So after a fitful night, we finally had the doctors come in for am rounds. At a teaching hospital like UW there are at least 4 doctors at any time. We had two attendees a nephrologist and the main doctor who in our case had a cold and wasn't allowed on our floor. We started with one of the attendees who came in to let us know what was going to happen. She caught Rob at a weak moment, and as he answered some of the usual questions he actually started to cry. Those tears got me I had never seen him cry over this problem of his. We still didn't know much but we knew it was serious. When the whole group came in, the nephrologist snuck in first and started explaining a bit of what was going on. Yes his creatinine was at 7 (almost 8) but had stayed steady over the night. He also wasn't showing other signs of failure, his appetite was there, he was still peeing, he wasn't showing water retention especially in his ankles. She looked at us and said "We think you've been at this number for a while" the urgency started to lift. We weren't headed into surgery yet. The scary part was the next number we heard 8%. His kidneys were functioning at 8%. I didn't know how to process that. The nephrologists smiled at us and explained that had we been in normal care we would have been working prior to this point getting his fistula put in and mentally preparing him for transplant and potentially dialysis. There was nothing accusatory in her manner, it was very matter of fact but caring. I liked her instantly. That couldn't be said of the next doctor we met. The lead of the two attendees came in with a swagger that drove me nuts. He spent so much time dictating what we were supposed to do, and where we were at with out really listening to our story. Since we hadn't been to a doctor in so long we obviously didn't know anything. He even went as far to try and tell Rob what a cyst rupturing would feel like. I watched Rob start to close down and not listen I started to get worried. I was grateful to the nephrologist who stepped in and stopped the doctor with one sentence "He has lived with this disease for the last twenty years and he of anyone in this room can explain what a cyst rupture feels like" This shut the doctor up. Of course he just started on another tangent. We were going to be there a second night even though he was steady, they wanted more observation.

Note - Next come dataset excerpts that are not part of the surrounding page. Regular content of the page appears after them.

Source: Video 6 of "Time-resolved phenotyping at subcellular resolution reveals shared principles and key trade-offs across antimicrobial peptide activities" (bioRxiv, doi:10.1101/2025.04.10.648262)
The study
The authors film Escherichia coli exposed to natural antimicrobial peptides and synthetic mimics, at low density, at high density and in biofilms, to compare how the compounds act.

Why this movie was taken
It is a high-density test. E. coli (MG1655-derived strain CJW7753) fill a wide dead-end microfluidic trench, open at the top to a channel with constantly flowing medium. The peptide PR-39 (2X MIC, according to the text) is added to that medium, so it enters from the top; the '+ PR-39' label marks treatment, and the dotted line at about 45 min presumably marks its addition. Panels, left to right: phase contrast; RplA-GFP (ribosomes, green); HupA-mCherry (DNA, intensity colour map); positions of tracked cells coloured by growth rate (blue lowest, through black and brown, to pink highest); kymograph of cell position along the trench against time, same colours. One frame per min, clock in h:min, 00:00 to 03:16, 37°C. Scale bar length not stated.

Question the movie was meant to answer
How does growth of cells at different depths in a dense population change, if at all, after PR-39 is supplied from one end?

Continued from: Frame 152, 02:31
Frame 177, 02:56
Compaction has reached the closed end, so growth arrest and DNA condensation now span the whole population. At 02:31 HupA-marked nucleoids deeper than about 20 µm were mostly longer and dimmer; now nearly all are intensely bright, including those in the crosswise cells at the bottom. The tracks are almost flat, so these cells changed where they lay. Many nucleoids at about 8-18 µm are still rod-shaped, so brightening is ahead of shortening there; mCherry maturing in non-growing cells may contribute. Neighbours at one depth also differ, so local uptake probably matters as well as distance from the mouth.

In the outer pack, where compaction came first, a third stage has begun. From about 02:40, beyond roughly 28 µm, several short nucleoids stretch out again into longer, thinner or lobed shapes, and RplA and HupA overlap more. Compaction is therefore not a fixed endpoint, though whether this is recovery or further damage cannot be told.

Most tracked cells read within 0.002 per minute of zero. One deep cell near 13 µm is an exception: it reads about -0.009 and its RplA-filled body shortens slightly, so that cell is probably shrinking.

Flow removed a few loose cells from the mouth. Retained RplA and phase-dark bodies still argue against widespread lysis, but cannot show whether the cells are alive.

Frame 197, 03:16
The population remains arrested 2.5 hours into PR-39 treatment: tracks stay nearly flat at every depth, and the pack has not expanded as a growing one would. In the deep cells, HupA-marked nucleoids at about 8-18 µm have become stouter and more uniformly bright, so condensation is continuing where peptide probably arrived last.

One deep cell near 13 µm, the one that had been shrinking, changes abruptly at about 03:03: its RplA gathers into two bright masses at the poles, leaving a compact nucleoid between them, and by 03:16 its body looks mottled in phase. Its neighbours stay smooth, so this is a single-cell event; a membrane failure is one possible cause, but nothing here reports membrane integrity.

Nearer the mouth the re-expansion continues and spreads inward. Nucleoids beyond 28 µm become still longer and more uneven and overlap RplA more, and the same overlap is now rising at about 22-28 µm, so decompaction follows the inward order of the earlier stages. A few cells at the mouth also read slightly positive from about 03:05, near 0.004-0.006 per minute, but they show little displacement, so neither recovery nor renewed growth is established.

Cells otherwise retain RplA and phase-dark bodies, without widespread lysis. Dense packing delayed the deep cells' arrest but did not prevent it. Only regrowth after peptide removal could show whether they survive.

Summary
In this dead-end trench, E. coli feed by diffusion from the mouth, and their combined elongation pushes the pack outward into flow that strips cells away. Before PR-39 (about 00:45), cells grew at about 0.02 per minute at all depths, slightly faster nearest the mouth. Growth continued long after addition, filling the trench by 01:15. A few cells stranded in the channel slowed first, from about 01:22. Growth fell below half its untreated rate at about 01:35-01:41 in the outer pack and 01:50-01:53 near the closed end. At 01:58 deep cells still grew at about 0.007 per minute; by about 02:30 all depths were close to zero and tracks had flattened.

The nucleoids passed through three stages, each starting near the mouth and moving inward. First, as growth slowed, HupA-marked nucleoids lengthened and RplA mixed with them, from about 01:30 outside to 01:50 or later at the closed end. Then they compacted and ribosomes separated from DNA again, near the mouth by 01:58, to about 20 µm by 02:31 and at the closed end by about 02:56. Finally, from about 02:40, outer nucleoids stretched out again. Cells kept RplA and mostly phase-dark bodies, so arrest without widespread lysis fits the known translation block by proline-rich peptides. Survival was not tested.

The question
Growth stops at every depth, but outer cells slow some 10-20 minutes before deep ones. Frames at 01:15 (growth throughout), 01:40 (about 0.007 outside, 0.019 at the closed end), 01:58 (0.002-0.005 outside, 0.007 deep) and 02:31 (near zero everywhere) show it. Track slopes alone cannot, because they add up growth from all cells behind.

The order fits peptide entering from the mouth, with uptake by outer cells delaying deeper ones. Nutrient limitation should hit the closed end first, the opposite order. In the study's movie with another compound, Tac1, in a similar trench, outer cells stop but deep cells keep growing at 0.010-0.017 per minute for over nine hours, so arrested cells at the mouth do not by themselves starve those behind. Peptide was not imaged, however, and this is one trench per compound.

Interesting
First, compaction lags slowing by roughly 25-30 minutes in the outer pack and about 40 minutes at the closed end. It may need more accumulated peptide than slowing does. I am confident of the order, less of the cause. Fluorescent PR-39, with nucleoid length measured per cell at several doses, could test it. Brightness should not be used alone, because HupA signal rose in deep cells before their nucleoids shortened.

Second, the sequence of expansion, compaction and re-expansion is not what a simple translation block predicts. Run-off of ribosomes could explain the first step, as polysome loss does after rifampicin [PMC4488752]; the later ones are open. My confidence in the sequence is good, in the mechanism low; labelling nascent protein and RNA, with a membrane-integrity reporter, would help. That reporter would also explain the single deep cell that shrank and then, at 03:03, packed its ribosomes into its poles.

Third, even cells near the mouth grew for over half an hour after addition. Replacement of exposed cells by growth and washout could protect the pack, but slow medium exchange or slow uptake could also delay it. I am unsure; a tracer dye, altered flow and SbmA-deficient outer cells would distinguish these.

The rest of that day and the next were a blur. I remember parts vividly and others mesh together. I spent a lot of time on the phone explaining to everyone what was going on. I think one of the hardest things as a caregiver is being the mouth piece. You are the one everyone turns to trying get information. It was hard for me to process things because I had to keep telling the story over and over, and never got the chance to just sit and deal. Thank god for my parents and nanny who just took care of the boys for those two days. I am also grateful to work for never asking and just letting me be gone, even though there was important things I was supposed to be helping with. I'm grateful for Facetime which helped us actually see our kids for however brief a time. It was hard being away from them, but I also dreaded how I was going to explain it to them especially my very precocious 6 year old. In a strange way time stopped for those two days, it was a bubble we lived in and the world just kept going without us. As things were wrapping up we learned more and more about what our next "someday" moment was going to be. He had his arm mapped for placement of his fistula (I promise I'll explain what this is soon) We continued regular tests of his urine but numbers continued to be steady. The bad ones even dropped a little but as Rob continually reminded me, they would never go to a good place. We met with a dietitian, who didn't know how to handle vegetarians especially with the renal failure diet which needs high proteins but low phosphates and potassium (a challenge to be sure.)

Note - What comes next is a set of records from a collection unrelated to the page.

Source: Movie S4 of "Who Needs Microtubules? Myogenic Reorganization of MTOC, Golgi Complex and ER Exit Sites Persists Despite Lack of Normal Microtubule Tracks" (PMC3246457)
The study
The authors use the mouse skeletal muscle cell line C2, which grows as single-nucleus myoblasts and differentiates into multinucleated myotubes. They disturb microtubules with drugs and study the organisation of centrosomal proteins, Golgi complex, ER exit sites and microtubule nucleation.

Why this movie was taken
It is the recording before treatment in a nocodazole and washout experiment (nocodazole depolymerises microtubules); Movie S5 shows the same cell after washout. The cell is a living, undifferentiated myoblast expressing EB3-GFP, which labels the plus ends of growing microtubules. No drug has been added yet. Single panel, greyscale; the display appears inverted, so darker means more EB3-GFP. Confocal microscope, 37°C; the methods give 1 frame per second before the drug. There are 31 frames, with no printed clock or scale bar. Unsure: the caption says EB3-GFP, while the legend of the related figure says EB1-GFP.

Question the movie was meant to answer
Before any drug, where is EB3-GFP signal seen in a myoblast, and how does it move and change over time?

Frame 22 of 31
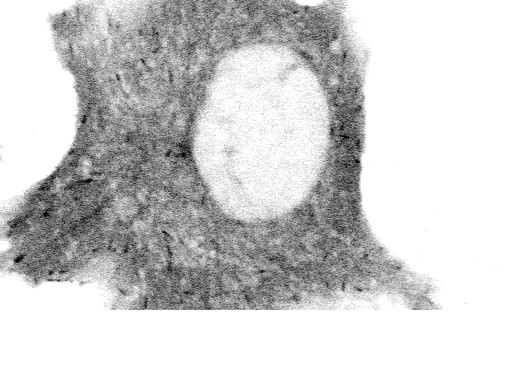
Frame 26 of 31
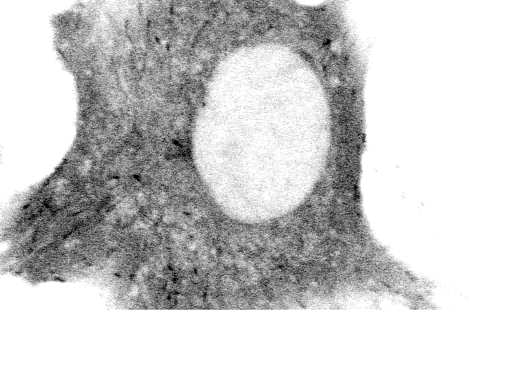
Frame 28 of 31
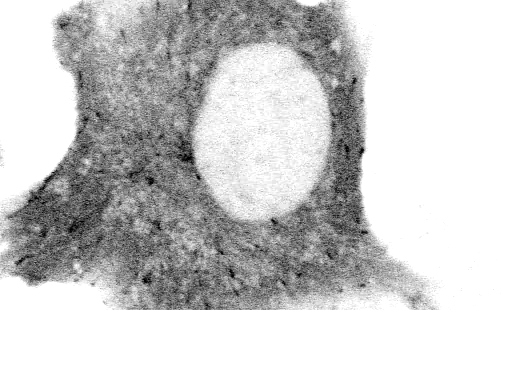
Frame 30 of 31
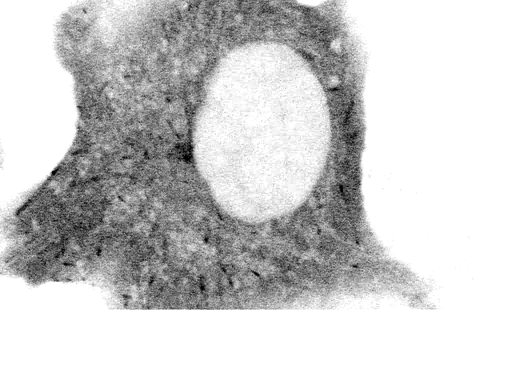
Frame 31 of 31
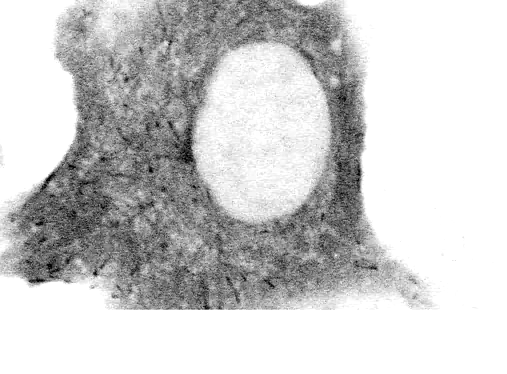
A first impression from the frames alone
EB3-GFP forms unusually long lines on the curved cortex, as if plus ends bend and keep growing along it. Seen: in frames 28-30 EB3-GFP lies along the cell edge as a continuous line, clearly longer than most interior comets, with its dark part shifting toward the process tip. In frame 31 that line is gone and a second spot behind it has advanced and lengthened. Known: plus ends reaching the cortex often pause or shrink, and the notes cite that only a minority grow on in control C2C12 myoblasts. Inference: the concave edge, which often carries actin cables, may deflect tips and guide growth. The length could mean slow EB3 loss on a bent lattice or several tips in a row. Time steps here are probably about 4 s, so single-tip identity is not secure.

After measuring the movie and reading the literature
Growing microtubule tips run along concave cell edge
Before any drug, four EB3 tracks in one muscle precursor cell run along its inward-curving edge, but they are not clearly commoner or longer than tracks just inside it, and the late 'long lines' come where the movie appears to switch to a longer time step.

What fails comes first. The claim of unusual length needs edge comets longer than comparable comets nearby. They are not clearly so: runs of 16 px or more are 6/31 at the edge and 8/30 just inside in frames 1-25, and 3/11 vs 6/45 in frames 26-31 (p=0.36). The claim of bending after contact needs a visible arrival and turn; 1 comet, in frames 10-12, looks like that. Lattice and actin tests cannot be run on this movie.

What is seen: EB3 lines do lie on the concave margin in the last frames. Three moving runs of 18-22 px, about 2 um by my scale, survive removal of the static rim in frames 29-31; the lower line of frame 28 does not.

The behaviour is not confined to those frames. In frames 1-25 four edge tracks in this one cell exceed a shuffled control repeated with 60 shuffles: three toward the upper corner, one toward the process, at 3-4 px per frame. Inner strips gave 2, 2 and 1. At the stated 1 frame per second this is 0.3-0.4 um/s, ordinary growth. So tips grow along the edge, as they do inside; no preference for the edge is shown.

The last frames differ in time. At frame 26 the correlation between neighbours drops and brightness steps. Their comet motion is best matched by taking every 4th early frame, in 2 of 2 regions, and 4 was the longest spacing I could test. I infer an interval at least 3-4 times longer, so edge comets seem to jump and vanish. Noise gives no sign of averaging or trailing. The paper's Methods do not mention this change.

Evidence for something more: in 2-D segmentation the edge has a longer upper tail, with three late objects longer than any interior one, and in frames 1-25 the edge exceeds the deep cytoplasm (6/31 vs 4/118, p=0.006, uncorrected for repeated sampling). Overlapping tracks and the edge rim can produce both.

In S1, 3 tracks run along a concave margin but 9 in the strip inside; its filtering prevents length measurement. S5 and S6 show edge lines by eye only.

Figs 9 and 11 do not plot any of this. The nearest paper, PMC1971230, reports growth after cortical contact in about 20% of control C2C12 microtubules. What is left as new is one concave margin of one cell. Why tips run along it is untested. I rate this ordinary, of low interest.

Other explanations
1. Plus ends hit the cortex, bend and grow on. For: 1 oblique curved comet in frames 10-12 near (x 40, y 200) lines up with the margin. Against: 1 event, no lattice marker, no visible arrival for the other tracks. Not tested; about 35% as a minority route, compatible with the main explanation.
2. Slower EB3 loss on a bent lattice. For: longer upper tail at the edge. Against: medians unchanged, 8/30 just inside vs 6/31 at the edge, overlapping tracks in frames 16-20. About 7%.
3. Static edge thickening or membrane. A standing rim is visible after band-pass filtering and can lengthen 2-D segments, but moving runs survive static subtraction and 4 tracks exceed shuffled controls. About 3% as a full account.
4. Motion blur or temporal filtering: noise unchanged and uncorrelated; the same test gives 0.91 in filtered S1. About 2%.
5. Guidance by actin cables: no actin channel, cannot be run.

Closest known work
Nearest: PMC1971230 (opened by keyword). In C2C12 controls about 20% of microtubules continue growing after reaching the cortex, for 7.8 s on average; after EB3 knockdown 90% do, bending behind the tip. Same: myoblast line, growth after contact. Differs: GFP-tubulin, differentiating cells, no concave margin or comet length. Left as new: four edge-parallel EB3 tracks at one concave margin of one undifferentiated C2 cell.
PMC6035287 (opened): in vitro ends meeting barriers slide (bend and grow along), stall or buckle; EB3 increases stalling. Differs: artificial barriers.
PMC9866147 (opened): macrophage microtubules extend beneath the cortex and form bundles at the cell edge. Differs: cell type, mostly fixed.
PMC6698575 (opened): 3T3 EB3 tracks near the margin measured as a class; most grow toward the edge. Differs: track length, not comet length.
PMC8606533 (opened): EB-3 comet length follows preceding growth speed; no margin geometry in passages read.

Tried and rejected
2-D segmentation alone made the edge look special but can fuse comets with the rim; matched strips used instead. A greedy tracker stuck on static patches. The first shuffled control had 6 shuffles and a coarser speed grid, which favoured the edge; repeated with 60 on the same grid. Late-frame speed by line search failed. Drift 0-0.1 px. Slow lightening plus one step at frame 26. The first reader's ~4 s fits frames 26-31 only, if the first part is 1 frame/s.

The doctors finally decided that as long as we set up an appointment with both our general practitioner, and a nephrologist there was no reason to keep him there. We LOVED the nephrologists who had seen Rob in the hospital yet she told us to stay at UW. Every someday moment we were headed for could be dealt with better at UW, and she was based out of Harbor View. This is when we learned the Dr. Kim Muczynski was still there and somehow we got an appointment with her.
For our final check out since our head doctor still had a cold and wasn't allowed on our floor we ended up in a conference room. At this time we went over everything they felt we should know. This included cutting as much potassium out of our diet as possible, and building his iron. Now potassium is in EVERYTHING. Some of the things to avoid oranges, tomatoes, potatoes, the list goes on and on. Having had iron deficiency during my pregnancy I instantly had a red flag raise when they wanted him to take iron which is notoriously hard for the body to absorb in pill form, so to help you take something with Vitamin C say . . . Orange Juice. I raised the question and stumped the attendees. This wasn't the first time for this group that what they were telling us to do didn't add up, but it wasn't till we were home that I realized how much. Since they knew we were going to be getting Rob listed, they gave him a bunch of immunizations and boosters and prescriptions for pain then sent us home.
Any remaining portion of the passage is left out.